Go through the records below line by line, counting those that contain the word "recording"; answer with the count only.
========================================
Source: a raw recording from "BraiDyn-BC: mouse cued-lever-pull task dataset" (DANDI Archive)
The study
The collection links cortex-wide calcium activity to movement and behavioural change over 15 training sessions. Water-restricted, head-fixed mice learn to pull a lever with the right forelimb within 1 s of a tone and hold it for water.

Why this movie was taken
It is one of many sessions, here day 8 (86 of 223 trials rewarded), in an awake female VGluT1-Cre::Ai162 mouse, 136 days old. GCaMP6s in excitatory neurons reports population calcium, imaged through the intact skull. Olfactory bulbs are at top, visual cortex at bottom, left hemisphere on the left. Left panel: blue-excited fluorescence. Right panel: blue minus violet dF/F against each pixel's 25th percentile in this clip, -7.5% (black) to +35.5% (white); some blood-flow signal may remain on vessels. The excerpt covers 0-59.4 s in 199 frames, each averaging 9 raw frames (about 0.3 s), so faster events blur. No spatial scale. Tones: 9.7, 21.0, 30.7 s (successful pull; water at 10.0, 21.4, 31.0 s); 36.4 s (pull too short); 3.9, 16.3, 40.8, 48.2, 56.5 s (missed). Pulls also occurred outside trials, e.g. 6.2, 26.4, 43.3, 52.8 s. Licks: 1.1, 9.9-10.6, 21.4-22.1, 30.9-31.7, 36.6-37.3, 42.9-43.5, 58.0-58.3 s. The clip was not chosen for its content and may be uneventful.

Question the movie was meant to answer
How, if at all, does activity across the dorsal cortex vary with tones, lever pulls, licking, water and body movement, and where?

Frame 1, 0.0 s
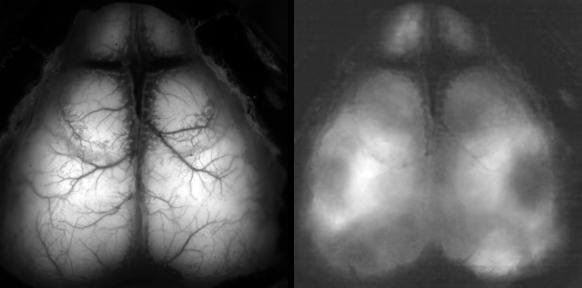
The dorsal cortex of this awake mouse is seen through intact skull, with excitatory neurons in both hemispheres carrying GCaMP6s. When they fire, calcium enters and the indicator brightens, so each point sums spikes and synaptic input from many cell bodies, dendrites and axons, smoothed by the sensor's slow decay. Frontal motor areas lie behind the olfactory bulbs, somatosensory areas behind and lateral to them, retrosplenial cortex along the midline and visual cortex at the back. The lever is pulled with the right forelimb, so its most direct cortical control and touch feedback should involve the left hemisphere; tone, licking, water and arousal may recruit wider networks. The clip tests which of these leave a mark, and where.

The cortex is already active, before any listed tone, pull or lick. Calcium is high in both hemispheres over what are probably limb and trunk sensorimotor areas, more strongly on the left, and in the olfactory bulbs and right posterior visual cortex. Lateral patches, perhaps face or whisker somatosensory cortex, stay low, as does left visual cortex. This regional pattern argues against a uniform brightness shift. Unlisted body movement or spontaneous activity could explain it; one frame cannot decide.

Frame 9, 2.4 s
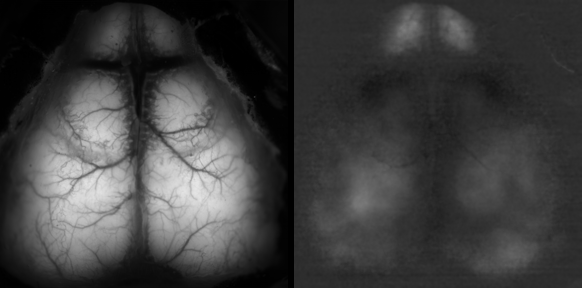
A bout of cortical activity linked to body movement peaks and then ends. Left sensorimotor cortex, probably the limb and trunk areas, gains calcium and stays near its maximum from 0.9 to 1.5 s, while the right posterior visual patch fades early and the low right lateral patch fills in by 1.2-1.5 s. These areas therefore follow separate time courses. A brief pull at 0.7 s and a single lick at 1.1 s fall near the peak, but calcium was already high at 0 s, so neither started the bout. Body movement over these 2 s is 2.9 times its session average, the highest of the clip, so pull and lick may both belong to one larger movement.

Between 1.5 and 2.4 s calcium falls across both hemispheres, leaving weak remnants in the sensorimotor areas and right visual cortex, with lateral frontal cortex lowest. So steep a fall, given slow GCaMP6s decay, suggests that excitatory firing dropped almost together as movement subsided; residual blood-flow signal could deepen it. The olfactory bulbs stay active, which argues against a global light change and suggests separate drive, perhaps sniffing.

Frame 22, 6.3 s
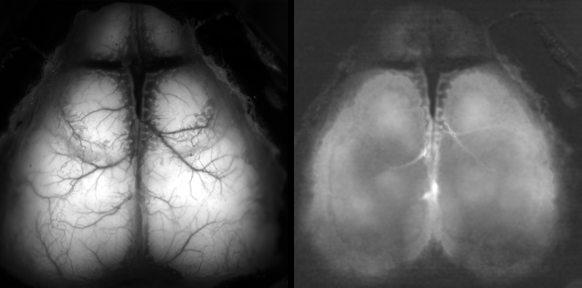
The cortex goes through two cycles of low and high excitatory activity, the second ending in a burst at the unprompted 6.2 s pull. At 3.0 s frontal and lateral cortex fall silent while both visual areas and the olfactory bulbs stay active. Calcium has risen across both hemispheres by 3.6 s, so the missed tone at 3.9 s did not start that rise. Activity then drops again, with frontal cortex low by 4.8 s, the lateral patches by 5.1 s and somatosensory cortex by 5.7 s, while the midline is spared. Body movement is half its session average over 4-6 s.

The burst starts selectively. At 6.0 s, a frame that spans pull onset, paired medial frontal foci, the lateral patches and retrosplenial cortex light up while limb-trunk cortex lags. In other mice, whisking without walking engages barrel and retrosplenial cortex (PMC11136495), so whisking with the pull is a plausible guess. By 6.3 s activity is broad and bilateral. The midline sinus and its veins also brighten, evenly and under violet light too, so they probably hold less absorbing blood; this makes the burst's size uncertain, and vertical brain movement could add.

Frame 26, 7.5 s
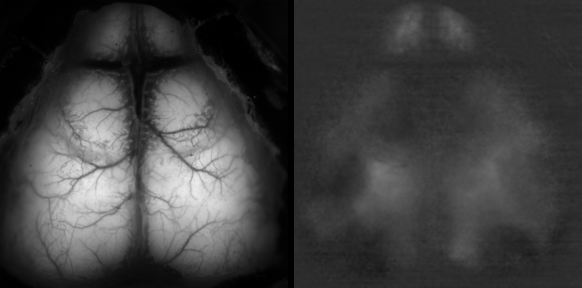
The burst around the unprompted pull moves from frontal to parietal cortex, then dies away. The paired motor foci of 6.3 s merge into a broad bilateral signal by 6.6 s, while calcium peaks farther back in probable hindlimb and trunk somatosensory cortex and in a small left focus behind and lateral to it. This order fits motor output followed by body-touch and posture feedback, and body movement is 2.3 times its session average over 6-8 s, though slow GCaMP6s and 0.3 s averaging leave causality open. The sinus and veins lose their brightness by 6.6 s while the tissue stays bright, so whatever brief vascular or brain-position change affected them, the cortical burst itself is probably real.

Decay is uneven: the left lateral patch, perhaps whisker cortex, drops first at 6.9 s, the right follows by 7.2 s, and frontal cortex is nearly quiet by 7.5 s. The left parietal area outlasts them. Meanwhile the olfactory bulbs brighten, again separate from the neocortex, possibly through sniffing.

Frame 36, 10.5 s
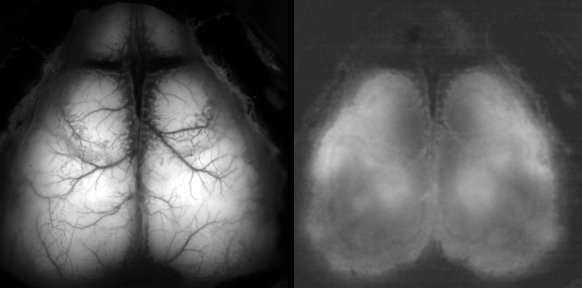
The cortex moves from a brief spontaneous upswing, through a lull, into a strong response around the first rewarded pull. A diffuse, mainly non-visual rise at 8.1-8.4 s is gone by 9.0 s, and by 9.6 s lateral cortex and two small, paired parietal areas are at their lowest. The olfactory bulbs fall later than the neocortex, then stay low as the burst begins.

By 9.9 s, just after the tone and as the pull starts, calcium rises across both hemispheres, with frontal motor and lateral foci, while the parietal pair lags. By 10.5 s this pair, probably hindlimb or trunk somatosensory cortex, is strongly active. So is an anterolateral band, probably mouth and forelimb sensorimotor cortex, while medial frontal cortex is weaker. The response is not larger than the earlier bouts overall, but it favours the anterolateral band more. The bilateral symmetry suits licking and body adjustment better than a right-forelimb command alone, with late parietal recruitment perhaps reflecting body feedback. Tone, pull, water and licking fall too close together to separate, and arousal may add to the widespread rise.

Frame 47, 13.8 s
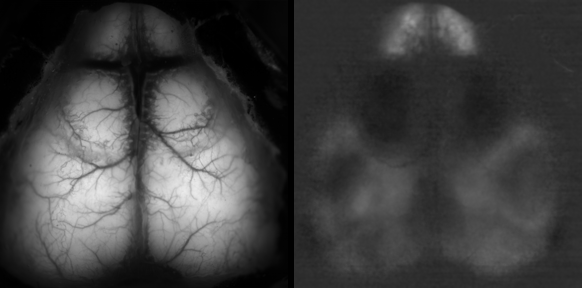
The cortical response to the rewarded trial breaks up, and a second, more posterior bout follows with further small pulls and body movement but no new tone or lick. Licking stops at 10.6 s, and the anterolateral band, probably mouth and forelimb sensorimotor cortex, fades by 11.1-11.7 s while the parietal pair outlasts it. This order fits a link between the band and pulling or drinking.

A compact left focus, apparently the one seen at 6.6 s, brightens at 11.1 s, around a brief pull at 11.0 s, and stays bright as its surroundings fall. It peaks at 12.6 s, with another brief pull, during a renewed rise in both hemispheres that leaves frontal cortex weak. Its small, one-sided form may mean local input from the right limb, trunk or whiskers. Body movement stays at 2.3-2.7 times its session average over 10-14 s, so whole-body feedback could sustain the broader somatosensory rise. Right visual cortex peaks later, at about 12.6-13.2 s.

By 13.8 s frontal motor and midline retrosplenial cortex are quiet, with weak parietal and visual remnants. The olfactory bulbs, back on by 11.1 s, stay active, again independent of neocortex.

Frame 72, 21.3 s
========================================
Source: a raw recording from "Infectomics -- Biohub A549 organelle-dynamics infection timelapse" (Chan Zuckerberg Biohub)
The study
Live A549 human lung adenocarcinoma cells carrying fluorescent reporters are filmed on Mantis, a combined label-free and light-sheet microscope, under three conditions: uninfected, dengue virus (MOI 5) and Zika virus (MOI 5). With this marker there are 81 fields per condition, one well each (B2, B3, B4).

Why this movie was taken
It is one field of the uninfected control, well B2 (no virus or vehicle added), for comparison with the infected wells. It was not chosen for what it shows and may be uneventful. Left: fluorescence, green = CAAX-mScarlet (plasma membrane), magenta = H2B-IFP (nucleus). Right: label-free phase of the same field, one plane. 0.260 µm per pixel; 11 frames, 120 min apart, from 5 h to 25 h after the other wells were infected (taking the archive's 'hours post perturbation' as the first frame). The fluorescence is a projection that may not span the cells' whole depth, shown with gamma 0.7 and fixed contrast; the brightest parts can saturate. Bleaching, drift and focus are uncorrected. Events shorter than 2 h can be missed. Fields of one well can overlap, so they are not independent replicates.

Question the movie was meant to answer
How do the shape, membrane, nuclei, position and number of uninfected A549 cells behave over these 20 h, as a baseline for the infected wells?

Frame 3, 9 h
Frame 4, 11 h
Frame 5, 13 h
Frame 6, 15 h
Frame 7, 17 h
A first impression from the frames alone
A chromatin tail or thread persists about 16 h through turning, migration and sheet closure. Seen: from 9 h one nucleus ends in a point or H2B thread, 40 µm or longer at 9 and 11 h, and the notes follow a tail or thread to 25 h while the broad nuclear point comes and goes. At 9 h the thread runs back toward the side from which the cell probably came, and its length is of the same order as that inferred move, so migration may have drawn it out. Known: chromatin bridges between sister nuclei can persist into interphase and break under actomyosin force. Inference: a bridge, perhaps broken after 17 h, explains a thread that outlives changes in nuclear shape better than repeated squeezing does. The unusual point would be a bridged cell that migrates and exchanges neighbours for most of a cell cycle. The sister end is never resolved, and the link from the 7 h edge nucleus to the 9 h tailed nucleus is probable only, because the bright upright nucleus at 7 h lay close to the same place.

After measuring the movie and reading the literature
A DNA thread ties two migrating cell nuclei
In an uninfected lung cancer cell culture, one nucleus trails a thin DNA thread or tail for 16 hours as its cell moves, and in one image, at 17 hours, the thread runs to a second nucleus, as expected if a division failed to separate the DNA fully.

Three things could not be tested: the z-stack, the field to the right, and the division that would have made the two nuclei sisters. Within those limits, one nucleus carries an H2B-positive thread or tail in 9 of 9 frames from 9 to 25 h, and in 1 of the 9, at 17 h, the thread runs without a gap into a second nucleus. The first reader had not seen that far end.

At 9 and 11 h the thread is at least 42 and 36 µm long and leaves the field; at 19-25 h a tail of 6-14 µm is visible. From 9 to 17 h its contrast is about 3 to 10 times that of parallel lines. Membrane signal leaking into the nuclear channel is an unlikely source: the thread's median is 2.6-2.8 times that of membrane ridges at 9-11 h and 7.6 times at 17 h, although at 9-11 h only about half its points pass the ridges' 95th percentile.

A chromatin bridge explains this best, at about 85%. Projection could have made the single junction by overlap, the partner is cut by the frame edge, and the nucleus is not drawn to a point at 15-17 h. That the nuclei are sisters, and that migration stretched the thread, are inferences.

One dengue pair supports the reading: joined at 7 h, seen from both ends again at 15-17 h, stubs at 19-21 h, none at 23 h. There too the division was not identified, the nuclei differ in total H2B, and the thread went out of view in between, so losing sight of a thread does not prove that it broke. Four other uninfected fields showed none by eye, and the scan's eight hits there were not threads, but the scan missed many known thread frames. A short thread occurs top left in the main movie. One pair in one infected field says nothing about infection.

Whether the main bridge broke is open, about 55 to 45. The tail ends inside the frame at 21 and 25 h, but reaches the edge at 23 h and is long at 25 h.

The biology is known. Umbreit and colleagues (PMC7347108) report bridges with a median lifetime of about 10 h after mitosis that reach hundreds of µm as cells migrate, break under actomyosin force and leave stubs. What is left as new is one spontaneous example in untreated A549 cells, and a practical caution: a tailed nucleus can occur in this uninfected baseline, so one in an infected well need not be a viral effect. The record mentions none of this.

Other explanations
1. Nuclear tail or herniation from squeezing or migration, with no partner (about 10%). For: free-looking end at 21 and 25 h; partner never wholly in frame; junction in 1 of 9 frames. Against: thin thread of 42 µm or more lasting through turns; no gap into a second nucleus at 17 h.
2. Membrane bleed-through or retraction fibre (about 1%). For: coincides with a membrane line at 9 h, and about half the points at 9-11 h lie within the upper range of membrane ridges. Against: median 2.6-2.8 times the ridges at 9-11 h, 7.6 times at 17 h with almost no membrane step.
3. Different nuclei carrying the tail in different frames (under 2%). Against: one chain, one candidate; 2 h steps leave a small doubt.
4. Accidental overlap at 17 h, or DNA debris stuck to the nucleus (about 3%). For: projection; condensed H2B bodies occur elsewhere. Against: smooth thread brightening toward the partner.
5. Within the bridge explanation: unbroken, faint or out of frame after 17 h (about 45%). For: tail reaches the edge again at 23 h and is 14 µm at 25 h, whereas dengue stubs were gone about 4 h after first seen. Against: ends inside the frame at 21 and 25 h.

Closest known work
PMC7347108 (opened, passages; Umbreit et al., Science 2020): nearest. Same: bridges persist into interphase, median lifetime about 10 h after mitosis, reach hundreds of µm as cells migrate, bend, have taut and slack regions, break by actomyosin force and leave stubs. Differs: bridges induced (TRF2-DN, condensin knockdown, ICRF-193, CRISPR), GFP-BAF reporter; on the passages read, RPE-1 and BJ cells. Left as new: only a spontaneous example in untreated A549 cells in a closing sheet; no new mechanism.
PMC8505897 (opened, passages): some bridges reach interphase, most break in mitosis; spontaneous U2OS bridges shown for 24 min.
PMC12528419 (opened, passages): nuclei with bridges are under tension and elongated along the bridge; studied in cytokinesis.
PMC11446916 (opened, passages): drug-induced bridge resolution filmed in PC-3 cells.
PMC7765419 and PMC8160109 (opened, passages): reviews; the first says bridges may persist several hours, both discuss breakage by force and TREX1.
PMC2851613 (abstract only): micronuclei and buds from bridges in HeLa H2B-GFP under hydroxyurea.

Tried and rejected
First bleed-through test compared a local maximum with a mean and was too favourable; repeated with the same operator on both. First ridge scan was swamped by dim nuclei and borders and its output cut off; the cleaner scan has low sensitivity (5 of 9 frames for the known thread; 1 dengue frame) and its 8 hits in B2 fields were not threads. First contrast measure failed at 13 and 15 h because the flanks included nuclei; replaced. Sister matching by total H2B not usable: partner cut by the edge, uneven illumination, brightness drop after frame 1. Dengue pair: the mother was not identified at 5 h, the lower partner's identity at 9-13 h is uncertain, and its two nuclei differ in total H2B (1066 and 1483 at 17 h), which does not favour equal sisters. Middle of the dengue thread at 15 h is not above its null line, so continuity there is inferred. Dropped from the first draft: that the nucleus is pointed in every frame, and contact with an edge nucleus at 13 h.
========================================
[Result for this task] 2